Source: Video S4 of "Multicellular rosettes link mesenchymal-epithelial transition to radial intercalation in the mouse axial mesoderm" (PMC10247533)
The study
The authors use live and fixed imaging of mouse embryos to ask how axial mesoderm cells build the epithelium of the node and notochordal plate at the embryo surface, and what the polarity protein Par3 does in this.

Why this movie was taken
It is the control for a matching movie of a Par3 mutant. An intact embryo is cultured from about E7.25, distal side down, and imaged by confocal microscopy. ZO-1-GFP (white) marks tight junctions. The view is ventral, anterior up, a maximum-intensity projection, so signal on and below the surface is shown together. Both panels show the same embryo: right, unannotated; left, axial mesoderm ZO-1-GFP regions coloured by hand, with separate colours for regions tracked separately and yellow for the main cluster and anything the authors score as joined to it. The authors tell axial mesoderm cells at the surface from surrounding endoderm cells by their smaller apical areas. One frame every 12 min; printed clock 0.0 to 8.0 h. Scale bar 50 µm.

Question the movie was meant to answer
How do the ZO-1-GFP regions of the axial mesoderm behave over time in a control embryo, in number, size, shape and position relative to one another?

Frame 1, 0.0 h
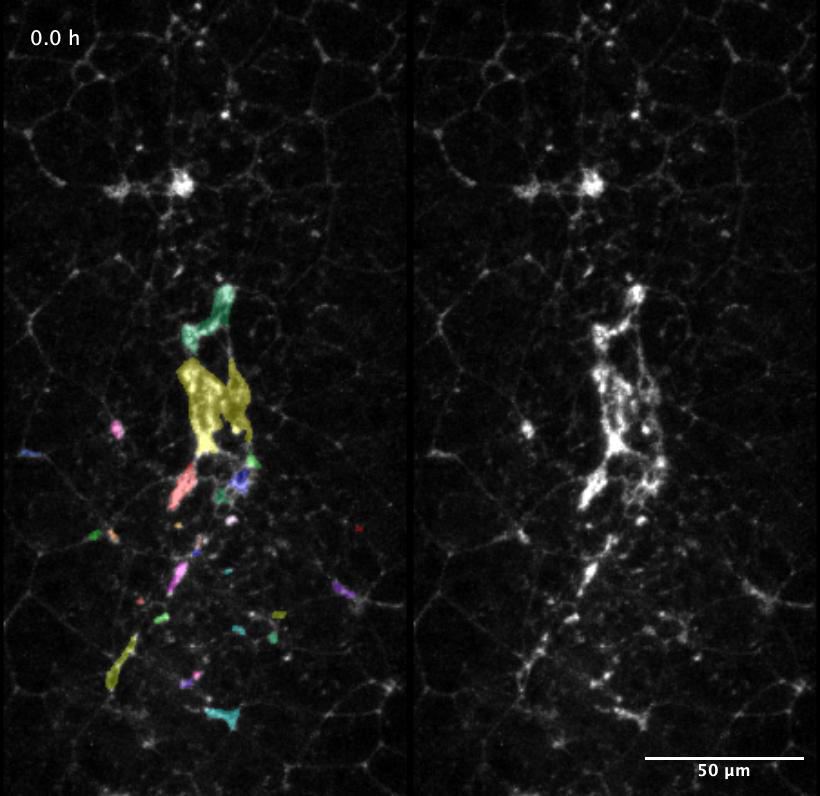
The ventral midline of this embryo is building a new epithelium from cells that start without one. In mouse gastrulation, axial mesoderm cells leave the anterior primitive streak and lie between epiblast and endoderm. Other work describes them gathering there as rosettes with Par3-dependent apical domains, which join one another as they push outward between endoderm cells to form the node and notochordal plate (PMC7618925). ZO-1, a tight-junction scaffold, reports where cells are assembling apical junctions. This control shows the normal sequence against which loss of Par3 can be judged.

At the start, assembly is under way but patchy. Endoderm cells form a continuous sheet, their thin ZO-1 outlines enclosing polygons roughly 20-30 µm across. At the midline, axial mesoderm cells have concentrated ZO-1 into a main cluster about 30 µm long, its dense mesh consistent with several small apical surfaces packed together. Separately scored regions lie just anterior and posterior to it, some nearly touching. Further posterior and lateral, about twenty mostly small foci are scattered, several along endoderm borders or at their corners, where emerging cells might probably insert.

The projection cannot tell which foci are already at the surface. Nor can one frame show whether these islands will grow, move together, join or disappear; that is what the tracking tests.

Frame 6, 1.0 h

______________________________

Line by line, write out the material exactly, leaving the images out.

Source: Video S4 of "Multicellular rosettes link mesenchymal-epithelial transition to radial intercalation in the mouse axial mesoderm" (PMC10247533)
The study
The authors use live and fixed imaging of mouse embryos to ask how axial mesoderm cells build the epithelium of the node and notochordal plate at the embryo surface, and what the polarity protein Par3 does in this.

Why this movie was taken
It is the control for a matching movie of a Par3 mutant. An intact embryo is cultured from about E7.25, distal side down, and imaged by confocal microscopy. ZO-1-GFP (white) marks tight junctions. The view is ventral, anterior up, a maximum-intensity projection, so signal on and below the surface is shown together. Both panels show the same embryo: right, unannotated; left, axial mesoderm ZO-1-GFP regions coloured by hand, with separate colours for regions tracked separately and yellow for the main cluster and anything the authors score as joined to it. The authors tell axial mesoderm cells at the surface from surrounding endoderm cells by their smaller apical areas. One frame every 12 min; printed clock 0.0 to 8.0 h. Scale bar 50 µm.

Question the movie was meant to answer
How do the ZO-1-GFP regions of the axial mesoderm behave over time in a control embryo, in number, size, shape and position relative to one another?

Frame 1, 0.0 h
The ventral midline of this embryo is building a new epithelium from cells that start without one. In mouse gastrulation, axial mesoderm cells leave the anterior primitive streak and lie between epiblast and endoderm. Other work describes them gathering there as rosettes with Par3-dependent apical domains, which join one another as they push outward between endoderm cells to form the node and notochordal plate (PMC7618925). ZO-1, a tight-junction scaffold, reports where cells are assembling apical junctions. This control shows the normal sequence against which loss of Par3 can be judged.

At the start, assembly is under way but patchy. Endoderm cells form a continuous sheet, their thin ZO-1 outlines enclosing polygons roughly 20-30 µm across. At the midline, axial mesoderm cells have concentrated ZO-1 into a main cluster about 30 µm long, its dense mesh consistent with several small apical surfaces packed together. Separately scored regions lie just anterior and posterior to it, some nearly touching. Further posterior and lateral, about twenty mostly small foci are scattered, several along endoderm borders or at their corners, where emerging cells might probably insert.

The projection cannot tell which foci are already at the surface. Nor can one frame show whether these islands will grow, move together, join or disappear; that is what the tracking tests.

Frame 6, 1.0 h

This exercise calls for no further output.